Fundamental periodic trends and descriptive chemistry of the main group elements are covered. The topics include structures, bonding and reactivity; solid state structures and energetics; and selected chemistry of Group 1, 2, and 13-18. The course has an accompanying practical (laboratory) component taking place every second week.
This course begins with a review of chemical bonding in organic structures, followed by an in depth look at conformational analysis and stereochemistry. It explores the reactivity of organic molecules, starting with acid-base reactions, simple additions to carbonyl compounds, reactions of alkenes and alkynes, and substitution reactions. The course includes weekly tutorials and a four hour laboratory every other week.
This course builds on the topics seen in Organic Chemistry I. Major reactions include electrophilic and nucleophilic aromatic substitutions, and the chemistry of carbonyl compounds. Spectroscopic methods for structure determination are explored (NMR, MS, IR), along with the chemistry of biologically important molecules such as heterocycles and carbohydrates. This course includes a four-hour laboratory every other week, as well as weekly one-hour tutorials.
This course provides a comprehensive introduction to the field of organic chemistry. Major topics include organic acids/bases, stereochemistry, substitution/elimination mechanisms, reactions of alkenes/alkynes, radicals, aromatic compounds, carbonyl compounds, oxidation/reduction, radicals, spectroscopy, heterocycles and carbohydrates. Includes a 4 hour lab and 6 hours of lecture each week.
An investigation of aspects of chemical substances and processes as they occur in the environment, including both naturally occurring and synthetic chemicals.
This course will include an introduction to atmospheric chemistry, aqueous chemistry, some agricultural and industrial chemistry, and chemical analysis of contaminants and pollutants.
This course is designed as an introduction to the molecular structure of living systems. Topics will include the physical and chemical properties of proteins, enzymes, fatty acids, lipids, carbohydrates, metabolism and biosynthesis. Emphasis will be placed on the relationships between the chemical structure and biological function.
An introduction to the workings and application of modern analytical instrumentation. A range of modern instrumentation including NMR spectroscopy, Mass Spectrometry, Microscopy. Light Spectroscopy (visible, Ultra Violet, Infrared, Fluorescence, Phosphorescence), X-ray, Chromatography and electrochemical separations will be addressed.
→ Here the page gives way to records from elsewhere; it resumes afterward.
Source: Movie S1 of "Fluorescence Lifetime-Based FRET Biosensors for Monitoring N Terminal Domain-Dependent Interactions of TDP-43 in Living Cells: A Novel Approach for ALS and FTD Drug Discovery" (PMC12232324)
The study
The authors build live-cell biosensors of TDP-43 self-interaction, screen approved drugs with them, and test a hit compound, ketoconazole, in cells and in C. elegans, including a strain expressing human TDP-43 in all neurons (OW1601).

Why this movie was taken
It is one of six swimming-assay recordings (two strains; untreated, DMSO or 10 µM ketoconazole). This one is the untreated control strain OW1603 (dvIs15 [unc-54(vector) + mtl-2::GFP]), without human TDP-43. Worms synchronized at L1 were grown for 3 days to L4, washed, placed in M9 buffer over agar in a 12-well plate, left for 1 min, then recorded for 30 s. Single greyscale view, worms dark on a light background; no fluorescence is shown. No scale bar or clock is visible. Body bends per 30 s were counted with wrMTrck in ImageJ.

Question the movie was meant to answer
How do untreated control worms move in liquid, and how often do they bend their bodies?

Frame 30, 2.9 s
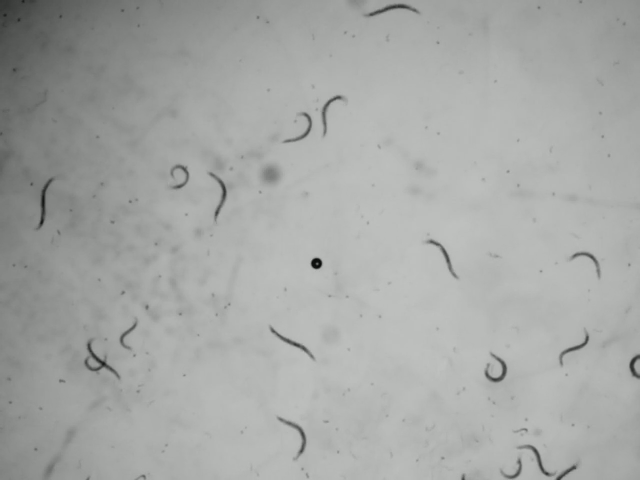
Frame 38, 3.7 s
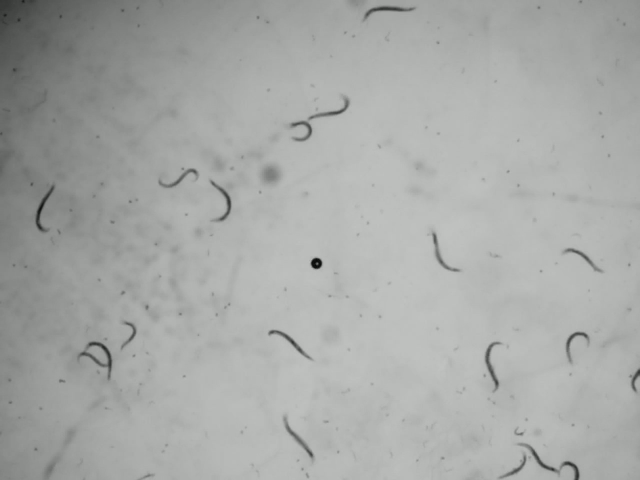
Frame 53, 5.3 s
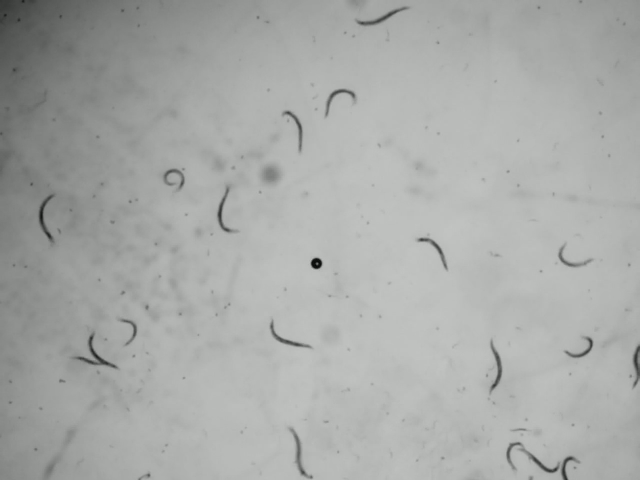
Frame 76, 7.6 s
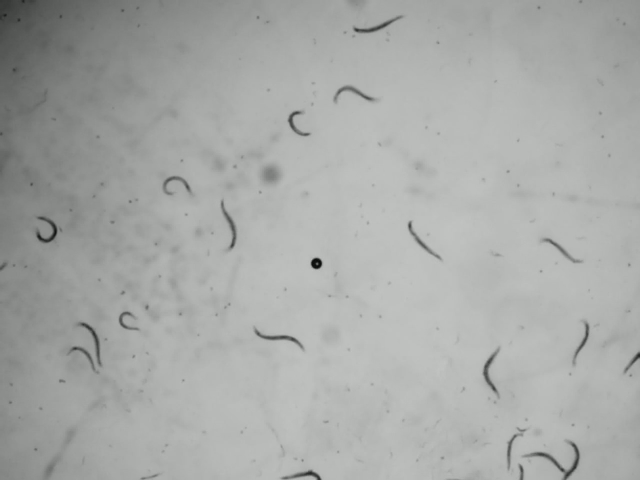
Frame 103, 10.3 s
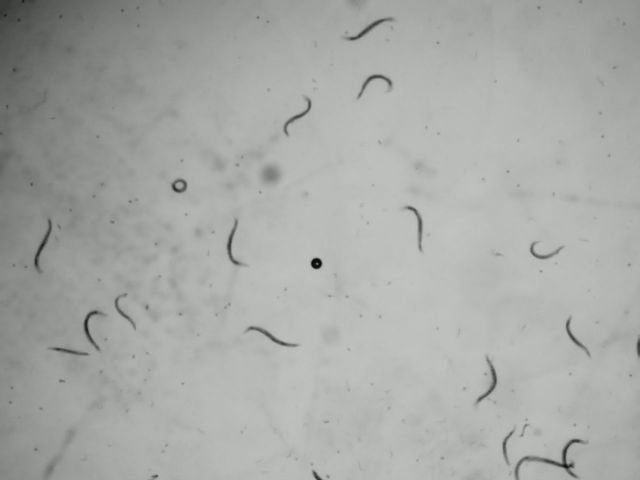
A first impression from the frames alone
Many coils end with the animal pointing or travelling in a new direction, so they look like reorientation turns in liquid. Seen in frames: the lower right worm is roughly horizontal at 1.6 s, a ring at 2.5 s and vertical by 3.3 s, and stays roughly vertical until about 19 s. The inner right-hand worm is near-vertical at 16.3 s, a ring at 17.1 s and horizontal at 18.0 s; a curl at 5.3 s also precedes a turn from horizontal to near-vertical. The top worm drifts sideways before its ring at 12.6-12.8 s, then lies vertically and drifts downward. The second worm moves toward the right before its ring at 13.5 s and back toward the left afterwards. The upper right swimmer drifts toward the centre before its ring at 12.6-12.8 s and toward the top afterwards. Established knowledge: crawling worms use deep omega turns to reorient. Inference: a similar command may be active in swimmers. The notes left open whether coils were turns or slow strokes and leaned toward slow strokes; heading change favours turns for this subset. It is not universal: the upper right swimmer's coil at about 21.9 s leaves its axis nearly unchanged, so two kinds of coil may exist.

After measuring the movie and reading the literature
Swimming worms curl up to change direction
In two recordings of control worms swimming in liquid, animals that curled tightly into a hook or ring usually swam off in a clearly new direction, turning towards the side to which the head had curled.

What cannot be tested comes first. These movies cannot show which neural command drives a coil, whether coils are ventral (no vulva is visible), or what happens in the TDP-43 animals, which move too slowly and overlap too much. What follows covers deep coils in control worms only.

These worms thrash with a cycle of about 1.1 s, in line with the roughly 52 bends per 30 s that the authors plot. Now and then a bend does not reverse on time. It goes on for about 1.2 s, the body closes into a hook or ring, and the head comes out pointing elsewhere. The first reader's examples are in the frames: the lower right worm goes from horizontal to vertical, the inner right worm from near-vertical to horizontal, the top worm from horizontal to vertical, and the upper right swimmer passes its head across its tail and leaves on the other side.

Direction of travel before and after a coil is the clean test, as it needs no head label. Of 22 measurable deep coils in ten worms, 21 changed travel by more than 30 degrees and 15 by more than 60; coil-free windows changed by a median of 19. In this movie the counts are 8 and 5 of 9. All seven worms with paired measures changed more across coils (p = 0.008). The turn went to the side of the head's curl in 19 of 19 unambiguous cases, and coils far from neighbours turned as much. Flow, drift or collisions would not do this.

Some results go the other way. One deep coil (track 14, frame 93) left travel unchanged, and that worm is missing from the paired test. Shallower coils are mixed, and those in the ketoconazole control hardly differ from ordinary swimming. The body-axis null test failed in this movie (p = 0.52), because one ring-forming worm defeated head-tail tracking. One DMSO worm supplies 7 of the 22 coils; without it the median is 64 degrees.

The supposed non-turning coil at 21.9 s was a smaller turn. Turn size rises smoothly with bend depth, so two kinds of coil are not shown. Most worms curl mainly to one side, which is only suggestive.

The source paper counts bends only. The finding is real but ordinary. Curling in swimmers is a standard score, swimming with omega turns is mentioned in print, the crawling version is well described, and a 2009 paper on turning in swimmers exists but could not be opened. At most, the depth-graded measurement in liquid is left as new.

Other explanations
1. Exaggerated slow strokes that are not a separate behaviour. For: turn size is graded with bend (axis medians 7, 7, 12, 23, 50 deg with rising bend; Spearman 0.46, n = 63) and bend depths form one long tail. Against, as a statement that no turn results: 21 of 22 deep coils turn. As a full alternative 9%; as the mechanics of the turn it is compatible with the best explanation.
2. Passive rotation by flow or drift. Against: still camera, coil-free windows change a median of only 19 deg, and turn side follows each worm's own curl. 1%.
3. Contact with a neighbour. Against: isolated coils turn as much (20 coils, median 77 deg). Only 2 of 22 had a neighbour within 15 px. 1%.
4. Tracking artefact (head-tail swap in a closed ring). Real for track 11, the second worm at frame 131 and DMSO track 3 near 216-225, but travel change needs no head label and the turns are visible by eye. 1%.

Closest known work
NEAREST OPENED: PMC4102393 (CeleST 2014, passages): swimming worms can 'stop and curl up' into an O or 6, scored as percent time curling; it also cites swim turning. Same posture in swimming; the passages read do not tie curls to heading.
PMC5030097 (Broekmans 2016, passages): crawling L4 worms; omega turns reorient to the ventral side, deeper delta turns overturn through it. Same: deep coils reorient, deeper ones more. Differs: on agar, dorsal and ventral sides known.
PMC9798981 (2022, passages): abstract speaks of worms 'randomly swimming with the omega turns'; text says omega turns switch direction. No coil-against-no-coil comparison in the passages read.
PMC10939432 (passages): swimming postures over development; no coil turns in passages read.
NOT READABLE: Srivastava, Clark & Samuel 2009, 'Temporal analysis of stochastic turning behavior of swimming C. elegans', PMC2724359 (known from title and citations). Probably the closest.
LEFT AS NEW at most: the per-coil travel change against matched windows and its grading with bend depth in liquid.

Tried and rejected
Repeated frames and camera drift; flow; contact with neighbours; one dominant worm. Body-axis null in this movie failed through end flips and was replaced by travel direction. Two kinds of coil: not supported, since the named exception turns too, though track 14 is one coil with unchanged travel. Ventral sidedness: not testable, no landmark. Shared omega-turn command: not testable here. TDP-43 comparison: not testable. Omega against delta classes in swimmers: body crossing seen in two coils, too few.

Principles of measurement; detection of photons, electrons and ions; instrument and experiment design and application; noise reduction techniques and signal-to-noise optimization will be covered.
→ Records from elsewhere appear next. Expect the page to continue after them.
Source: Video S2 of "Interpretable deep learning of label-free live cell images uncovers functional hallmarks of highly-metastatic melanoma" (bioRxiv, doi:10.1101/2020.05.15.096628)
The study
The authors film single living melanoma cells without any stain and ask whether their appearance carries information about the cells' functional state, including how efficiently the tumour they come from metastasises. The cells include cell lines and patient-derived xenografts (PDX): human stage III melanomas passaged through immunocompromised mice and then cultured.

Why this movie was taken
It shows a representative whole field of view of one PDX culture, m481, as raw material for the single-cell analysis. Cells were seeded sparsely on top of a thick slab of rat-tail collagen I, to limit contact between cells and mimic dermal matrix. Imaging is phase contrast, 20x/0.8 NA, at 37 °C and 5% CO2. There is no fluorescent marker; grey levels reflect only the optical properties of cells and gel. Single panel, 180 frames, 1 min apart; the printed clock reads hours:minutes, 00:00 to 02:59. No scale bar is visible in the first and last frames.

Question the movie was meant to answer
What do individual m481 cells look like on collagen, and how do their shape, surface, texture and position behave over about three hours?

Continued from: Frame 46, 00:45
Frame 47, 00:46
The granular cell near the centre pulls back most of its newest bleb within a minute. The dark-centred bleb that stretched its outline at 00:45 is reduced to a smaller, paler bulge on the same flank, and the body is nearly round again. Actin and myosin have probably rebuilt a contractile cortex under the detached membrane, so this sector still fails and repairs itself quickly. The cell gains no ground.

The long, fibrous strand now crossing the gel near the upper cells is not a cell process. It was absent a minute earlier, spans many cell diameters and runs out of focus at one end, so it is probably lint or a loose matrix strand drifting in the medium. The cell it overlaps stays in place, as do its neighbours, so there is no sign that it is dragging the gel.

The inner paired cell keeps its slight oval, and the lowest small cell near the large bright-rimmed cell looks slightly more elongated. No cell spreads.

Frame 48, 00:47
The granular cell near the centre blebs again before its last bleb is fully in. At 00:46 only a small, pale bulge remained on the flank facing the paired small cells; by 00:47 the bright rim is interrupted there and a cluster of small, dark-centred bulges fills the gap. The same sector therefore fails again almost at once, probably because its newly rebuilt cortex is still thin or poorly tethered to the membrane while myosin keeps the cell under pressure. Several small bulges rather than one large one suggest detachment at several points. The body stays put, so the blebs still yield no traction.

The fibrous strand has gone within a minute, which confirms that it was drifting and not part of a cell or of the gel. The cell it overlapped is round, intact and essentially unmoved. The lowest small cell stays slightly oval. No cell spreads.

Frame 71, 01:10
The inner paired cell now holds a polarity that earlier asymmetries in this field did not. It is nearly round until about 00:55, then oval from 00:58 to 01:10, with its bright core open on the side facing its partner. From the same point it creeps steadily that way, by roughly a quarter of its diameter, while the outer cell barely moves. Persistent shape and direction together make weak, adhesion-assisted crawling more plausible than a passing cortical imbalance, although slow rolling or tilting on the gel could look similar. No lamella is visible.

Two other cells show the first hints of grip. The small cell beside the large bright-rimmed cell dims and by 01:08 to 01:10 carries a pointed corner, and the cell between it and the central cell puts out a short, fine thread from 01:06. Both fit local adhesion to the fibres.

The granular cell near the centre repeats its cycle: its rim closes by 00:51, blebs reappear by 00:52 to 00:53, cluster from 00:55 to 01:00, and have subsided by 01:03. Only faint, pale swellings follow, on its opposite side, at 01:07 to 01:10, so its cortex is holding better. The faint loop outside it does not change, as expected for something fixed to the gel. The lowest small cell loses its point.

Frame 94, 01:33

A laboratory course to complement CHMC11H3, Principles of Analytical Instrumentation.
This course provides a practical introduction and experience in the use of modern analytical instrumentation with a focus on the sampling, sample preparation (extraction, clean-up, concentration, derivatization), instrumental trace analysis and data interpretation of various pharmaceutical, biological and environmental samples.
This course includes a four hour laboratory every week.